Question:   I am currently on oral contraception and a friend of mine told me that I could avoid having my period by beginning a new packet of pills on the day that I would normally be starting “sugar pills” at the end of the pack.  Is this true?


Answer:  Your friend is correct. You can take active pills continuously and avoid menses for an indefinite period of time.  Most monthly oral contraceptive  pills ( OCPs) have 21 days of active pills and 7 days of a  placebo or “sugar” pill.The function of the placebo pill is to stop all the hormonal support to the lining of the uterus so it will shed.  Continuing to take active pills ( the first 21 days) of combination ( estrogen and progesterone) OCPs beyond 21 days can extend the time between periods and be done safely.  By taking only the active pills, you support the lining of the uterus until you decide to stop for a week.  This is the idea behind several OCPs on the market that have 9 weeks of active pills and 7 days of placebo or “sugar”pills.

If you are doing this with a monthly pill, it is important that you use a pill brand that has the same amount of hormones for each of the first 21 days ( monophasic pills).  Multiphasic pills change the amount of hormones during each week of the first 21; taking the pills for more than 21 days means you will have varying amounts of hormones each week which may lead to breakthrough bleeding.  Since you will be starting a new pack every three weeks, you need to make sure you have enough pills every month.  The best way is to have your provider write a prescription for the pills to be taken continuously.  You will need 4 packs every 3 months.

Controlling the timing of when periods occur is one of the non-contraceptive benefits of oral contraceptive pills (OCPs).  Other benefits include a reduction in ovarian cancer, uterine cancer, pelvic infection, painful periods, heavy bleeding, and benign breast disease.  With monophasic pills, you can continue taking active pills for up to 6 to 9 weeks before breakthrough bleeding may occur.  Every woman responds differently and will have breakthrough bleeding after a variable amount of time.
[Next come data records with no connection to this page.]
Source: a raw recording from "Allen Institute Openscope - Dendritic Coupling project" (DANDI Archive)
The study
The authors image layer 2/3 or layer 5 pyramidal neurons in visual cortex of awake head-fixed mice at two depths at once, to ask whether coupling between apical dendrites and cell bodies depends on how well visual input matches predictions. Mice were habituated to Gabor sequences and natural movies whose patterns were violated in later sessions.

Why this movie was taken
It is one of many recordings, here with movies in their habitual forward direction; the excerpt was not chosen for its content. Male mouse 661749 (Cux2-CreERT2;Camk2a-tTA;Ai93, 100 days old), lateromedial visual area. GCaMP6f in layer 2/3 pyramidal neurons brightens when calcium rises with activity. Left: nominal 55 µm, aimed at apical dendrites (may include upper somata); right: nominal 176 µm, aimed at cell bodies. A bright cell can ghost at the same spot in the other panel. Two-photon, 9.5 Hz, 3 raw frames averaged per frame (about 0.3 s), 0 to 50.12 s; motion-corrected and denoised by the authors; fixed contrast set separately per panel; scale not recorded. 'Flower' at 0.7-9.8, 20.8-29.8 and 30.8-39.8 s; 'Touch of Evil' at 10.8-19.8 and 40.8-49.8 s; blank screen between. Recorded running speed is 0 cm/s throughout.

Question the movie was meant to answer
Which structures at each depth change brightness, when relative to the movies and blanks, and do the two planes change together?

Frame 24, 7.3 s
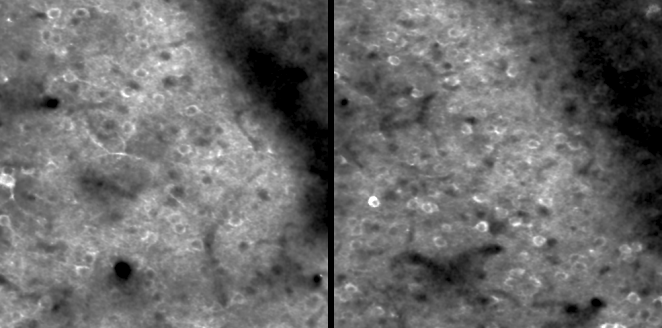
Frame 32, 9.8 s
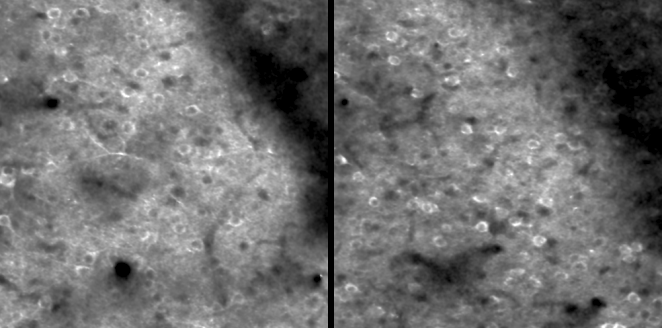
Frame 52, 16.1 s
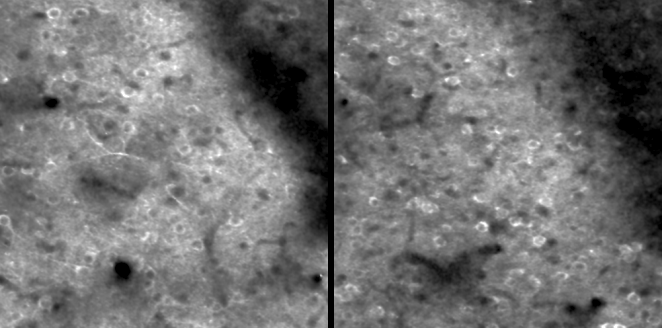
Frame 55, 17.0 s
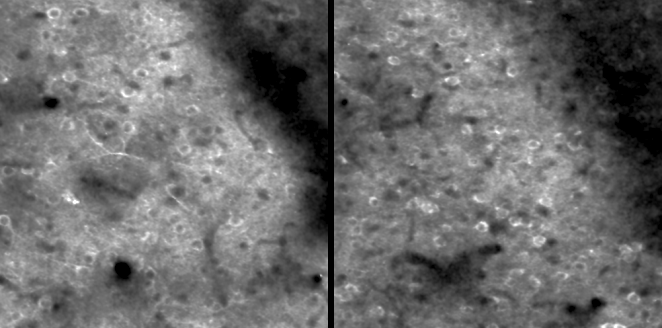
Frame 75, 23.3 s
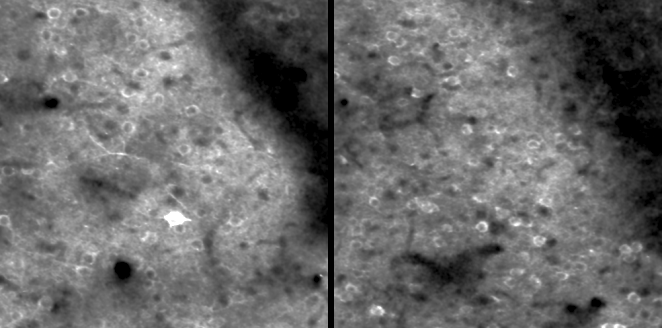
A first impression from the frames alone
A possible soma-apical pair that is active together once and dissociated once. Seen: the small shallow structure brightens at 24.6-25.2 s while the deep soma beneath is active, but is quiet when that soma fires near 4.7 s. Inference: if they belong to one cell, somatic firing reaches the apical dendrite, or the dendrite joins in, only during the event with high neuropil. That would be state-dependent coupling, the quantity this study seeks. The structure looks too bright for the usual ghost, and a fixed ghost should also have appeared at 4.7 s unless the soma was dimmer then. It could equally be a neighbour's dendrite sharing the network event.

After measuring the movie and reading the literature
Apparent dendrite is probably the cell's optical ghost
A spot in the shallow image that seemed to join only one of two firing events of the cell below was in fact faintly present in both, and is most simply explained as optical bleed-through from that cell, so it is not evidence that a dendrite couples to its cell body only sometimes.

The question is whether a layer 2/3 cell's apical dendrite joined its soma in one event and stayed silent in another. The evidence is one pair and two events. The decisive tests, unclipped full-session data, undenoised frames and a z-stack, could not be run.

Seen: a deep soma fires near 4.7 s and at 24.6-25.2 s. A shallow spot less than 2 px away rises by 123, 278 and 117 units in frames 79-81 but 8 and 1 in frames 16-17. Yet it is not silent in the first event: its local peak in frame 16 exceeds all displaced controls (45.8 against a maximum of 23.4), matching a speck visible in the image. Frame 17 is not significant.

The somatic events are also unequal, which display clipping hides: 50 and 39 clipped pixels, then 97, 136 and 97. Estimated amplitudes are about 600 and 470, then 1120, 2040 and 1160; a censored fit gives a smaller contrast. A comparison of conditions therefore confounds state with event size.

The spot is soma-sized, lies within the outline of the soma's brightest lobe, and sits over a dark hole in the resting image. Signals at matched positions are common: here 27 of 29 other deep sites exceed their control median and 11 of 29 are individually significant, 1.5 expected; the four other movies give 18 of 60, 15 of 50, 7 of 18 and 6 of 21. One neighbour shows the same pattern of strong and weak events, 83, 37 and 20 units with falling clipped area. Neuropil peaks elsewhere leave the spot dark.

Against this, 18 of 29 sites here show no individual ghost, some strongly clipped cells have little or none, and brightness did not predict detection in this movie (6 of 14 against 5 of 15). The spot is the largest in the movie, its fraction is not constant, and one estimate, 13% in frame 80, exceeds the matched examples.

I infer crosstalk at about 82%. The cause is untested. Clipping and contrast scaling in this excerpt could have produced the apparent dissociation; averaging three frames and the authors' denoising could have weakened the faint first signal. A separate shallow cell (10%) or a dendrite reached only by larger events (6%) remain possible; the latter would resemble amplitude-dependent attenuation in layer 5 (PMC6974354) rather than state dependence.

Ghost cells are already recognised and filtered in related Allen data (PMC11787536); no paper on this dandiset was found. Nothing new remains beyond a caution that co-located signals need crosstalk correction before coupling is measured.

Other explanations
(a) The cell's own apical dendrite, recruited by the larger somatic event, about 6%. For: the second event is larger; in layer 5 somatic events drop out before the tuft in an amplitude-dependent way (PMC6974354). The brightness relation alone cannot exclude this. Against: soma-sized shape within the soma outline, no process in the median image. It would be amplitude dependence, not state dependence.
(b) A different shallow cell or neurite active at that moment, about 10%. For: it could be invisible at rest; shape match is imperfect (0.77-0.85, best shift 1-5 px); not all bright deep cells ghost. Against: agrees with the soma over frames 79-81 and, faintly, frame 16; otherwise quiet.
(c) Local neuropil, under 1%: correlation with the spot is -0.28 outside events.
(d) State-gated coupling as proposed, about 1%: one pair, two events, unequal somatic brightness, and a faint shallow signal in the 'dissociated' event.

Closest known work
Nearest: PMC11787536 (passages read). Allen two-photon data; crosstalk removed by mask-matching and FastICA and ghost cells filtered, after segmentation. Same: ghost cells are a recognised artefact. Differs: other mice and task, and the passages show no single-cell example. Left as new: nothing beyond one worked example in this dataset.
PMC12956299 (passages read): models and corrects leakage between multiplexed channels; says it must be checked per sample; other hardware.
PMC8599518 (one passage read): reports minimal crosstalk on another dual-path mesoscope.
PMC6974354 (passages read): V1 layer 5; about 40% of somatic events attenuate towards the tuft by amplitude and distance, with no effect of visual stimulation or locomotion on coupling. Differs: layer, sparse labelling, reconstructed cells.
PMC10860604 (passages read): Cux2 mice; somata and dendrites not from the same neurons.

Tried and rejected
Same soma in the next-day movie: the two panels gave different shifts and the deep trace reached only 144 units, so no conclusion. Rim-based brightness: truncated by clipping. Equal-brightness comparison of frame 16 (600 gives 15) with frame 82 (590 gives 5): kept only as weak evidence, since one frame is at onset and the other in decay, and a dendrite can decay faster than a soma. Population ghost map: peaked at or within about 3 px of zero offset in four movies but 6 px away in the V1 movie. Ratios above about 0.2 in other movies not used: deep signals clipped or cells may span both planes. The first version of this report called the spot silent at 4.7 s; a check corrected that.

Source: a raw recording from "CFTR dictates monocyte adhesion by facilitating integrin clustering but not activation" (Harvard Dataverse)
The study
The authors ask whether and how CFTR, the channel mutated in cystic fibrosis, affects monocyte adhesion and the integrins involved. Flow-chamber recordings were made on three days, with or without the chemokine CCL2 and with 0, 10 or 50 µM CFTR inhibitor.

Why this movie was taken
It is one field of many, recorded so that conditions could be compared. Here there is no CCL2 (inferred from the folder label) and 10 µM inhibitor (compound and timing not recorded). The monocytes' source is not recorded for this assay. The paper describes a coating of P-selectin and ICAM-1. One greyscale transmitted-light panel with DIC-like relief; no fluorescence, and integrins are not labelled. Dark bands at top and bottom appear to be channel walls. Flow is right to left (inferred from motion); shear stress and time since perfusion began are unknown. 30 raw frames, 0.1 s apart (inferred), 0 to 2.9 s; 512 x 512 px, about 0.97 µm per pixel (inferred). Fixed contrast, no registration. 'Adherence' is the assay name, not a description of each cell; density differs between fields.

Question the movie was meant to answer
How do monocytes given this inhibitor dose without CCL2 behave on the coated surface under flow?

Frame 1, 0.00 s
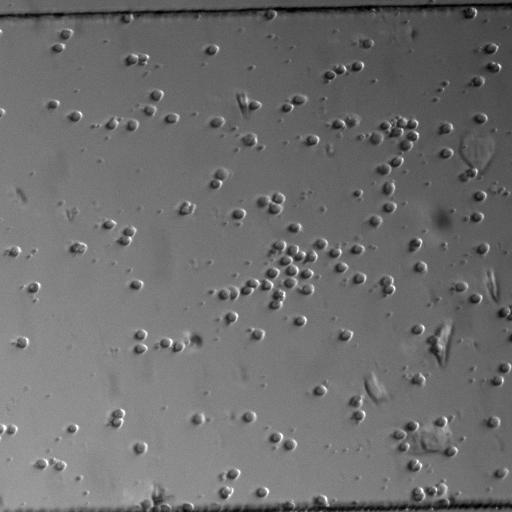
Monocytes leave the blood by first catching the vessel wall and then holding on. P-selectin binds PSGL-1 on their microvilli through bonds that form and break quickly, so flow pushes the cell along in a roll. ICAM-1 offers a firmer grip to β2 integrins such as LFA-1 and Mac-1, but these bind weakly until signals, classically from a chemokine such as CCL2, switch them to high affinity. Here the coated floor supplies both ligands without CCL2, and the cells received 10 µM CFTR inhibitor, so the test is how firmly they hold when the chemokine push is missing and CFTR is probably impaired.

Well over a hundred monocytes already lie in the focal plane of the floor, scattered singly, in pairs and in one loose central group. Most are compact and round, roughly 12 µm across, with no broad lamellipodia, so they have not spread or polarised as crawling monocytes do. The grouping may reflect cells captured by neighbours, patchy coating or simple settling. The small particles could be platelets or debris, and the large flat shapes cannot be identified. A still frame cannot separate arrested cells from slow rollers; displacement along the flow will.

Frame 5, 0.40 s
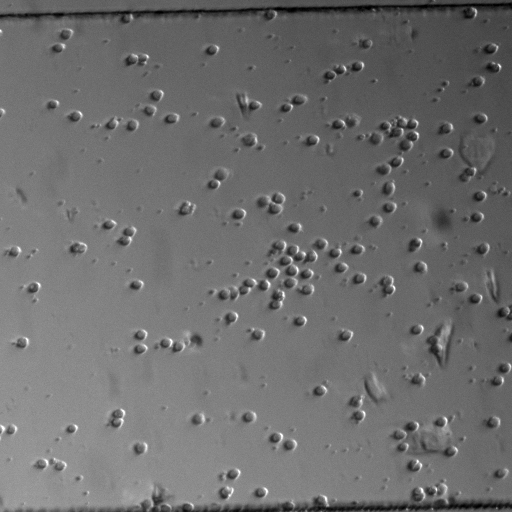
The population splits into two behaviours: most monocytes are held in place, while a minority creep downstream while still on the floor. At the downstream edge of the central group, three cells each advance 2–3 µm while their neighbours stay put, and by 0.4 s the leading one is closing on a held pair. The cell at the tip of the large flat shape upstream, and one of a touching pair downstream, move less, about 1.5–2 µm, and a few isolated cells shift by about 1 µm. Because neighbours differ, the motion belongs to individual cells, not stage drift.

The trio averages roughly 6–8 µm/s and the other movers 2–5 µm/s. Such slow travel is probably rolling: P-selectin–PSGL-1 bonds break at the rear as new ones form ahead, braking the cell against the flow. Cell rotation is not resolved, so sliding remains possible.

The stationary majority shows that holding does not need added CCL2, but 0.4 s cannot distinguish firm β2-integrin arrest from a pause on selectin bonds. Without a control, none of this can be assigned to the inhibitor.

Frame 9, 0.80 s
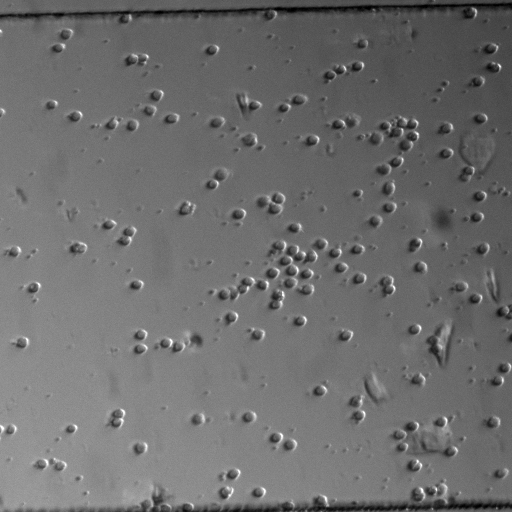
Creeping monocytes now differ in what resists them, and neighbours may matter as well as the floor. The trio's leading cell meets a held pair at about 0.4–0.5 s, and the trio then advances only about 1.5 µm, roughly half its earlier speed. The timing suggests that the pair partly blocks it, though new bonds could also brake it. An isolated cell near one side wall covers over 3 µm and several other lone cells about 2 µm, or 5–9 µm/s. The cell at the tip of the large flat shape keeps an almost unchanged pace.

An out-of-focus cell streams along the other side wall between 0.6 and 0.8 s at about 1.6 mm/s without catching. Flow is therefore running, and the creeping cells are braked several-hundredfold.

Continued slow travel fits a constantly renewed tether. Neutrophils stop on P-selectin for 0.4–0.8 s on average, and PSGL-1 can activate nearby β2 integrins within that time (PMC9692129). The stationary cells may therefore rely on several selectin bonds, locally activated integrins, or both, even without CCL2. I see no capture, detachment or spreading, and no inhibitor effect can be inferred.

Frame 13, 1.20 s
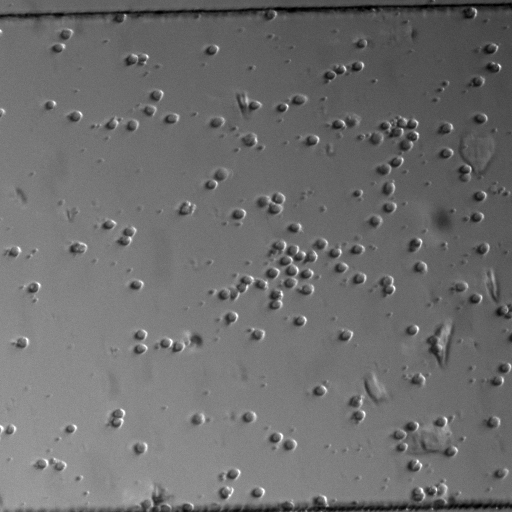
Individual monocytes change speed as their grip is remade, while most of the population still holds. The cell at the tip of the large flat shape, steady until now, advances about 3 µm, fastest near 1.0 s, as it slides past a touching cell that stays put. Release from that contact or from the flat shape's edge could explain the burst as well as broken selectin bonds.

A monocyte beside the channel wall moves furthest, nearly 5 µm and mostly after 0.9 s. Flow is normally slower next to a side wall, so weak or sparse bonds are likelier than stronger drag, though local coating could differ.

The trio now creeps only about 1 µm (2–3 µm/s). Its leading cell is against the held pair, and the chain begins to swing across the flow around that contact, as expected of a group held back at one end. In the central group, a speckled cell slips about 1.5 µm against its stationary partner, mostly after 1.0 s, so contact with a held cell does not fix it in place.

No mover clearly lets go, and stationary cells remain round, without visible spreading.

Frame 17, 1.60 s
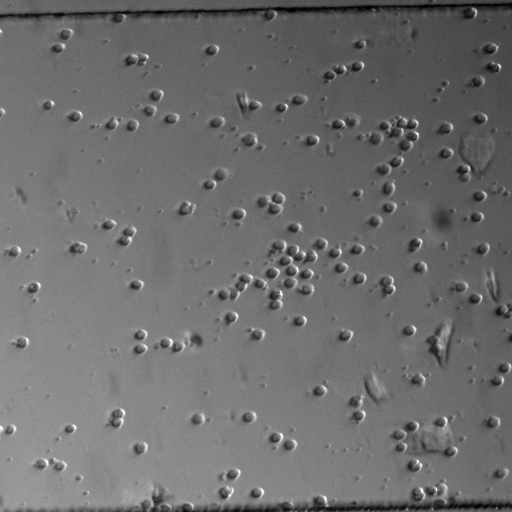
The rolling minority keeps its braking contact with the floor, but the fastest cell is now a different one. A lone monocyte just downstream of a spindle-shaped structure advances nearly 3 µm (about 7 µm/s) in uneven steps. The monocyte beside the channel wall, the previous leader, gains only about 1 µm. That makes its earlier move look more like a brief lurch than lasting weak attachment from a poorly coated area.

The cell at the tip of the large flat shape slows to about 3 µm/s, and the trio stays slow at 2–3 µm/s with its leading cell against the held pair. Speed that rises and falls within single cells fits a small, fluctuating number of selectin bonds, although contact with neighbours also contributes for the trio.

Between 1.4 and 1.5 s, two out-of-focus cells stream past at roughly 3 mm/s and neither catches, so drag on the floor-bound cells continues.

No mover clearly converts to lasting arrest, which would have hinted at integrins engaging, and none clearly detaches. Most monocytes have now held for 1.6 s, which makes support by one short-lived bond less likely but does not show which receptors hold them.

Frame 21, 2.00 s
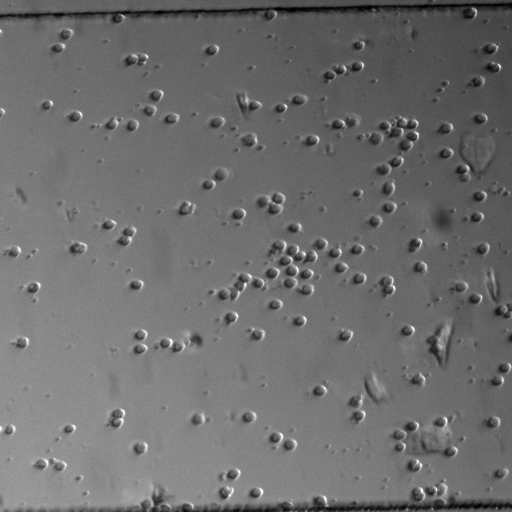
The first clear release shows a monocyte creeping and then losing its grip abruptly. On the downstream side of the central group, the speckled cell had slipped about 3 µm by 1.6 s and slips another half micrometre or so by 1.70 s. At 1.80 s it smears about 50 µm downstream from its old place, and at 1.90 s a faint streak on the same line runs more than 200 µm to the edge of view. It has therefore very probably been swept into the stream at about 2 mm/s. Its partner does not move, so a general surge in drag is unlikely.

Slow slip before sudden release fits a dwindling number of load-bearing bonds, as expected if β2 integrins were not holding it firmly. I see no cell approaching along the same line beforehand, so a collision near the floor is unlikely, although one higher in the stream could be missed. Its speckled surface could mean attached particles or damage.

Another cell streams past near a side wall without catching. The rollers, including the trio, continue at about 2–4 µm/s. Nearly all stationary cells hold, and one loss cannot be attributed to the inhibitor.

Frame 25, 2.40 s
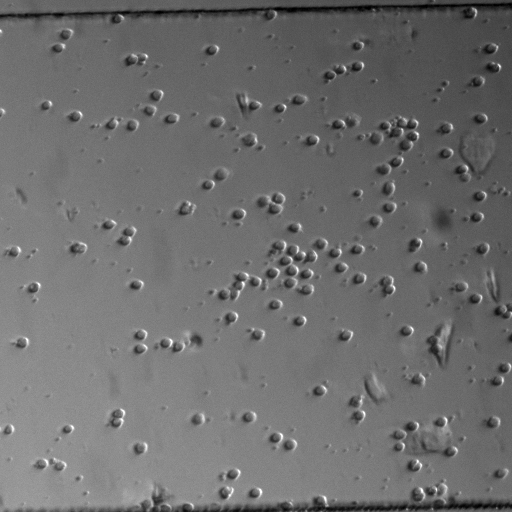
Rolling continues without another clear monocyte release, so the earlier loss still looks like an isolated failure of grip and not the start of general detachment. The trio at the edge of the central group speeds up again, advancing 2–3 µm (5–7 µm/s), while the held pair downstream stays put. Its leading cell still touches the pair and the cell riding on it swings around that contact. The trailing cell gains on them, closing part of its gap. Two cells move as a touching unit, but the third need not be linked and could simply meet similar drag and ligand density.

As the trailing cell leaves, small particles at its rear stay fixed to the floor. They could be platelets, debris it was resting on, or fragments it left behind. Another small particle is being covered by the trio's advancing edge.

Several lone cells, including the former leaders beside the channel wall and downstream of the spindle-shaped structure, gain only about 1 µm. Such slow travel fits selectin bonds being renewed, though intermediate-affinity β2 integrins could add braking.

Most monocytes have held for 2.4 s and remain round, so retention is well supported, but integrin-dependent arrest is not established.

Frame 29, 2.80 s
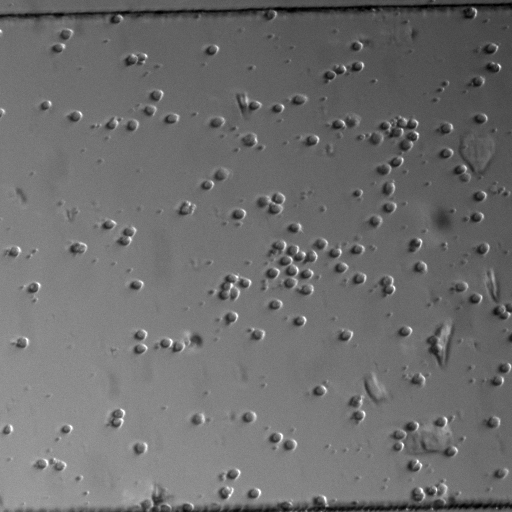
Rolling can give way to a sudden partial loss of grip that is then briefly checked. The trio at the edge of the central group is already speeding up, covering 2–3 µm by 2.60 s (about 12 µm/s), then jumps roughly 8–10 µm by 2.80 s. All three blur at 2.70 s, as expected from motion during the exposure, although a brief lift is possible. They are sharp again at 2.80 s, so they have almost stopped, with the leading cell past the first cell of the held pair and against the second.

The pair holds throughout, so a general flow surge is unlikely. The jump follows the leading cell's slide around the pair, so loss of that obstruction may have freed the chain. Moving together with little change in spacing favours mechanical linkage, though shared obstruction could produce it too. If they share load, losing a few selectin bonds could release them together. New P-selectin bonds, or lodging against the second held cell, could have slowed them.

Among other rollers, one distant lone cell makes a 2 µm burst while most gain about 1 µm or less, and nearly all stationary cells hold. Whether the trio has stopped for good is unknown, and no inhibitor effect can be inferred.

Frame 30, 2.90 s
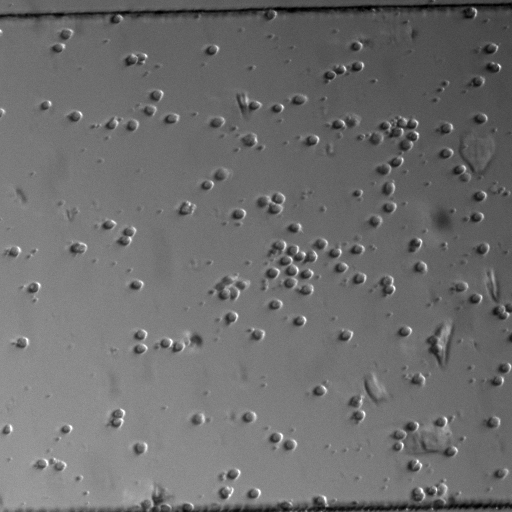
The trio's renewed grip fails almost at once: over the last 0.1 s the three monocytes move another 3–5 µm downstream, roughly 30–50 µm/s, far faster than their earlier creep. All three blur again while the held pair beside them stays sharp and still. Motion during the exposure is enough to explain the blur, so lifting off the floor is possible but not shown. The leading cell moves fastest and slides past the second held cell, so lodging there gave at most a momentary catch. Moving together again is consistent with mechanical linkage, with shared drag overloading too few selectin bonds, although all three could also be losing the same support from the pair. The recording ends before showing whether they detach or recapture.

Elsewhere nearly all monocytes hold. Without added CCL2, most stay round and in place for 2.9 s, a minority creep, one is swept away, and a trio slips abruptly. That shows retention of varying strength, not β2-integrin arrest, and judging CFTR's role needs many matched 0 µM fields.

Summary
P-selectin can hold monocytes through short-lived PSGL-1 bonds, while β2 integrins can grip ICAM-1 more firmly once activated. From 0 to 2.9 s, most monocytes stayed round and fixed. Roughly one in ten crept downstream. Lone movers covered about 5–13 µm, averaging 2–4.5 µm/s with changes of speed, which fits rolling on a few renewed bonds, although rotation was not resolved. The cell beside the channel wall made nearly half its advance between 0.8 and 1.2 s and then slowed. A few cells streamed past at 1.6–3 mm/s without catching, so the creeping cells were strongly braked.

A speckled cell in the central group crept about 3.5 µm, then was swept off between 1.7 and 1.9 s. The trio at that group's edge slowed on meeting a held pair, swung around it, then surged past from about 2.6 s. No capture or spreading was clear.

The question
Partly. At this dose and without added CCL2, most monocytes remain on the coated floor under flow, a minority roll slowly, and few lose their grip. Comparing 0.00 with 2.90 s shows who held and who moved; 1.70 to 1.90 s brackets the one release, and 2.40 to 2.90 s shows the trio's surge.

The movie does not show whether held cells use activated β2 integrins, several selectin bonds or both. In neutrophils, PSGL-1 binding to P-selectin can activate nearby β2 integrins in under a second (PMC9692129), so lack of CCL2 does not exclude them. It cannot reveal the inhibitor's effect alone: the share creeping at least 2 µm in 2.1 s ranged from about 10 to 70% across four fields at this dose, and was about 30–45% in two fields without inhibitor. Many fields per dose, at known shear and time, are needed.

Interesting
1. The trio slows, pivots and surges around a held pair. Adherent neighbours may block a rolling monocyte until it slides past, and touching cells may share load. Joint movement is clear; linkage is only probable. High-speed imaging, and blocking PSGL-1 or L-selectin, which can link leukocytes, would test it.

2. Holding varies widely between fields of one condition, from mostly fixed here to mostly creeping in another. Patchy coating, local shear or time since perfusion began could cause this. The variation is clear, its cause is not. Imaging labelled P-selectin and ICAM-1 while recording fields in a timed order would test it.

3. The speckled cell crept before being swept away, so slow slip may precede release. With one cell, and possible attached particles or damage, confidence is low. Longer tracking with a viability dye and platelet marker, under β2-integrin or P-selectin blockade, would show whether slip predicts loss and which bonds limit it.

Most studies have shown that most women will not experience breakthrough bleeding up to 9 weeks of active pills.  You can extend past this, but expect that you may have some breakthrough bleeding.  If breakthrough bleeding occurs, you can stop and take the placebo pills for 7 days and start a period that will bring you back to baseline.

To make sure that the pill doesn’t fail, you should make sure that you don’t take the placebo or “sugar” pills for more than 7 days.  These pills at the end of a pack don’t have any hormones that suppress ovulation which is why a period occurs.  If you take these for more than 7 days, you increase the chance that ovulation and pregnancy can occur.

To make sure you are on the right pill, and there are no contraindications to continuous pill usage, you should discuss this with your healthcare provider before making a change.

PLEASE NOTE: This information is not intended to be medical advice.  It is general health information and does not take into account your particular health status nor is it a substitute for personal medical care.  Kalispell OB/GYN shall not be liable for any damages arising out of the use of the content herein.